沈枝意看着阮熹汀带着几分疑惑的眼神,她轻摇头说道:“侯爷很好,所以会有更好的人去配他,但不会是臣女。”
江怀策是很好,不过这一辈子,沈枝意不想再靠近他,她从前向来是一个不撞南墙不回头的人,总是以为只要自己努力,只要自己去做,就一定会得到回报。
可是前世她什么都做了,她捂不热他的心,她也不想去捂了。
“本宫知道了,你的话,本宫会转告的。”
阮熹汀没有再多说,她让沈枝意回去,自己则是去永宁殿找齐承泽,她到的时候便看到齐承泽神色有一瞬慌张,随后恢复平静。
“子玉?信给她了?”
听到齐承泽的问话,阮熹汀走过去,将手中的两封信放到桌子上:“沈四小姐说她不会收明淮的任何一件东西。”
那两封信上连个折痕和拆封的痕迹都没有,一看就知道,这沈枝意根本就没拆开过,齐承泽无奈叹口气:“罢了,等明淮回来再说吧。”
也不知道他做了什么,惹得人家女娘那般躲避他,仿佛他是什么洪水猛兽,吃人的妖精一般。
“殿下是在作画吗?”
阮熹汀发现了齐承泽放在一旁的画笔,还有那宣纸上刚画完的手,看样子,像是女子的手。
只是她才说了一句,齐承泽便接过话头说:“好久没有为你作画了,孤想为你画一幅画。”
阮熹汀面上一愣,走到齐承泽身后:“殿下若要为臣妾作画,可以唤臣妾过来。
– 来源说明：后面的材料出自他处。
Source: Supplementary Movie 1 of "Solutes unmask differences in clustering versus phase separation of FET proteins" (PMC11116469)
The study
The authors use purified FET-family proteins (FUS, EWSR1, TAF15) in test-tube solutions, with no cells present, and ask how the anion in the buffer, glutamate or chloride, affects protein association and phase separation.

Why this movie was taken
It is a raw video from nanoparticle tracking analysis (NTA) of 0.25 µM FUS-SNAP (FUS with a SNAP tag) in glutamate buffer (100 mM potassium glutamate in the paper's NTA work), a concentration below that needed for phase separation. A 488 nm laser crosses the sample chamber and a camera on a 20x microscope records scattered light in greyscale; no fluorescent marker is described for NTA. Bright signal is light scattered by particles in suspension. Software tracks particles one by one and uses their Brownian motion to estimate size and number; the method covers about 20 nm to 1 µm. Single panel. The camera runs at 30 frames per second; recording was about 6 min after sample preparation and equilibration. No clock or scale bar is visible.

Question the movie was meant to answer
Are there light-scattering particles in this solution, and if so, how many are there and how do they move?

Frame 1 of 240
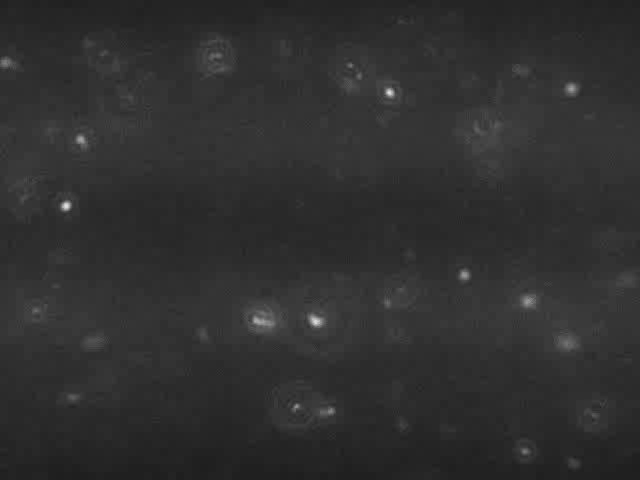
FUS molecules in this cell-free solution appear to be partly gathered into assemblies, although the protein is below the concentration at which it phase separates. FUS has a disordered, tyrosine-rich low-complexity domain and arginine-rich RGG regions. In other work, weak multivalent contacts between these, including tyrosine-arginine contacts, drive self-association, and small clusters have been found below the phase-separation threshold. Glutamate, a major anion inside many cells, may favour these contacts more than chloride does; the experiment asks whether particles exist here and how many.

A lone FUS-SNAP molecule, only nanometres across, scatters far too little light to appear, so each discrete spot must be something much larger, probably many molecules together. Roughly a dozen compact bright scatterers and at least as many dim or ringed ones are scattered across the field, well separated from one another. Their unequal brightness fits a mixed-size population, but depth in the beam also contributes: the rings are defocus, not shells or droplet outlines. Close pairs may be separate particles overlapping in projection, not fusing ones.

Dissolved FUS probably surrounds them unseen. One frame cannot show Brownian motion, and without a protein-free buffer control, some spots could be contaminants.

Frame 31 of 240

”
这是齐承泽第一次说给她作画,而他口中说的好久没有为她作画的那句话,在她听来,倒是有几分敷衍。
殿下,你可从来没有为我画过一次画啊。
她之前来齐承泽的书房,看到他瓷器卷缸中有许多画,私自打开过一次,每一幅画都是同一个人。
而这些画都有一个共同点,那就是她们没有脸,只有动作,从豆蔻年华直到芳华少女,像是在记录一个人的生平一般。
她不知道这是谁,大抵是他情动时,嘴里喊出的那个滚烫的名字‘小妹’,可她问遍东宫所有人,大家都不知道这个小妹是谁。
或许死了,也或许不在殿下身边,才能令他如此挂念,他的心头,挂着他爱而不得的白月光,而她却不敢多问一句。